131k views
1 vote
you are planning to buy $10,000 worth of ibm and $30,000 worth of apple stock. according to an analyst, the expected returns for next year are 7% for ibm and 10% for apple, with a standard deviation of 16% for ibm and 30% for apple. the risk-free rate is 4%. the correlation between the two stocks' returns is 0.42. what is ibm's sharpe ratio? round to two decimal places.

User Daniel Kua
by
7.0k points

2 Answers

4 votes

Final answer:

IBM's Sharpe ratio is calculated using the expected return, risk-free rate, and standard deviation for IBM. The formula yields a Sharpe ratio of 0.1875, which rounds to 0.19 when rounded to two decimal places.

Step-by-step explanation:

To calculate the Sharpe ratio for IBM stock, we use the formula:

Sharpe ratio = (Expected return of the asset - Risk-free rate) / Standard deviation of the asset

Given the information:

Expected return for IBM: 7%

Risk-free rate: 4%

Standard deviation for IBM: 16%

Now let's plug in the values:

Sharpe ratio for IBM = (0.07 - 0.04) / 0.16 = 0.1875

When rounded to two decimal places, IBM's Sharpe ratio is 0.19.

User Updater
by
8.1k points
1 vote

Final answer:

The Sharpe ratio for IBM is approximately 0.19 when rounded to two decimal places.

Step-by-step explanation:

The Sharpe ratio is a measure of risk-adjusted return and it helps investors evaluate the return generated by an investment compared to its risk. To calculate the Sharpe ratio, we subtract the risk-free rate from the expected return of the investment and divide it by the standard deviation of the investment.
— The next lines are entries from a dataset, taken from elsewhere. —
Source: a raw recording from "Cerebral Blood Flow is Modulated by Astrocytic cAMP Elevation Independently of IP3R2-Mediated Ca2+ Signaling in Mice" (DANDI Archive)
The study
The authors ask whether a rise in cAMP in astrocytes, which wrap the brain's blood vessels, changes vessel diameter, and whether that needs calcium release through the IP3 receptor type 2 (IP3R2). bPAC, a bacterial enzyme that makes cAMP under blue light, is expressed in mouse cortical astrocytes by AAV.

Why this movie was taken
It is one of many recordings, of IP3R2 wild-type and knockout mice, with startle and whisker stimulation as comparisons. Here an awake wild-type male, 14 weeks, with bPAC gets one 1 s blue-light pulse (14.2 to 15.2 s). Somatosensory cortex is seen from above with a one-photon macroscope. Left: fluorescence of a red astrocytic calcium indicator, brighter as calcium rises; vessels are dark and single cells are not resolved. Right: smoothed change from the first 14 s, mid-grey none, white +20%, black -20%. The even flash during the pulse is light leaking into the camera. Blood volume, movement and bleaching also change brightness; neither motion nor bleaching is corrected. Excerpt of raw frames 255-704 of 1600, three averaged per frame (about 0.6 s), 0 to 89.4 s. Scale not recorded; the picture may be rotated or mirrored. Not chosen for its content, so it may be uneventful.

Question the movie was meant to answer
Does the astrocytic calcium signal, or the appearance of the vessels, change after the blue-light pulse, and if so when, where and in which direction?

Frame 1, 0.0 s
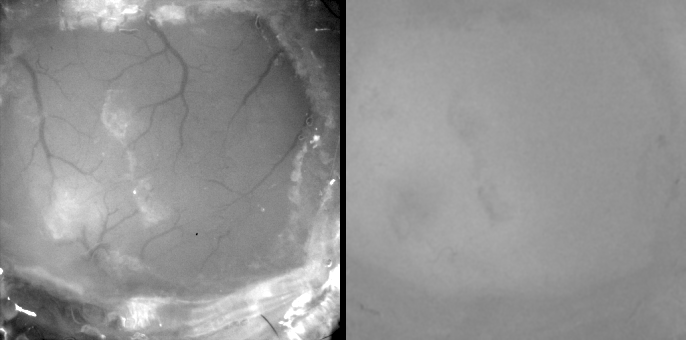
Astrocytes tile the cortex in a continuous sheet, and their endfeet wrap the arterioles, capillaries and venules that supply the neurons. Known from other work, transmitters such as noradrenaline raise astrocytic calcium, largely by IP3-driven release from the endoplasmic reticulum through IP3R2, while Gs-coupled receptors raise cAMP. Here bPAC will make cAMP inside these cells directly, bypassing the receptors, to test whether cAMP alone changes vessel diameter and whether calcium takes part. This wild-type mouse has IP3R2, so that release route is available.

The light is still 14 s away. Pial vessels branch across the surface, dark because haemoglobin absorbs light and blood carries no indicator; arteries and veins cannot be told apart safely. The diffuse signal between them pools many astrocytes through the tissue depth. Several brighter patches, the largest beside the lower branching vessels, probably reflect dense indicator expression or tissue altered by injection or surgery, rather than high calcium.

The astrocytes may already be slightly active. The patchy side of the cortex sits 6 to 7% above its baseline mean, the far side about 3% and the largest bright patch about 4%. A spontaneous, shared calcium elevation, perhaps with arousal, would fit; blood volume could contribute. No front is visible.

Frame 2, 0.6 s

In this case, the expected return for IBM is 7% and the standard deviation is 16%.

The Sharpe ratio for IBM can be calculated as follows:

Sharpe ratio = (Expected return - Risk-free rate) / Standard deviation

= (0.07 - 0.04) / 0.16

= 0.03 / 0.16

= 0.1875

Therefore, IBM's Sharpe ratio is approximately 0.19 when rounded to two decimal places.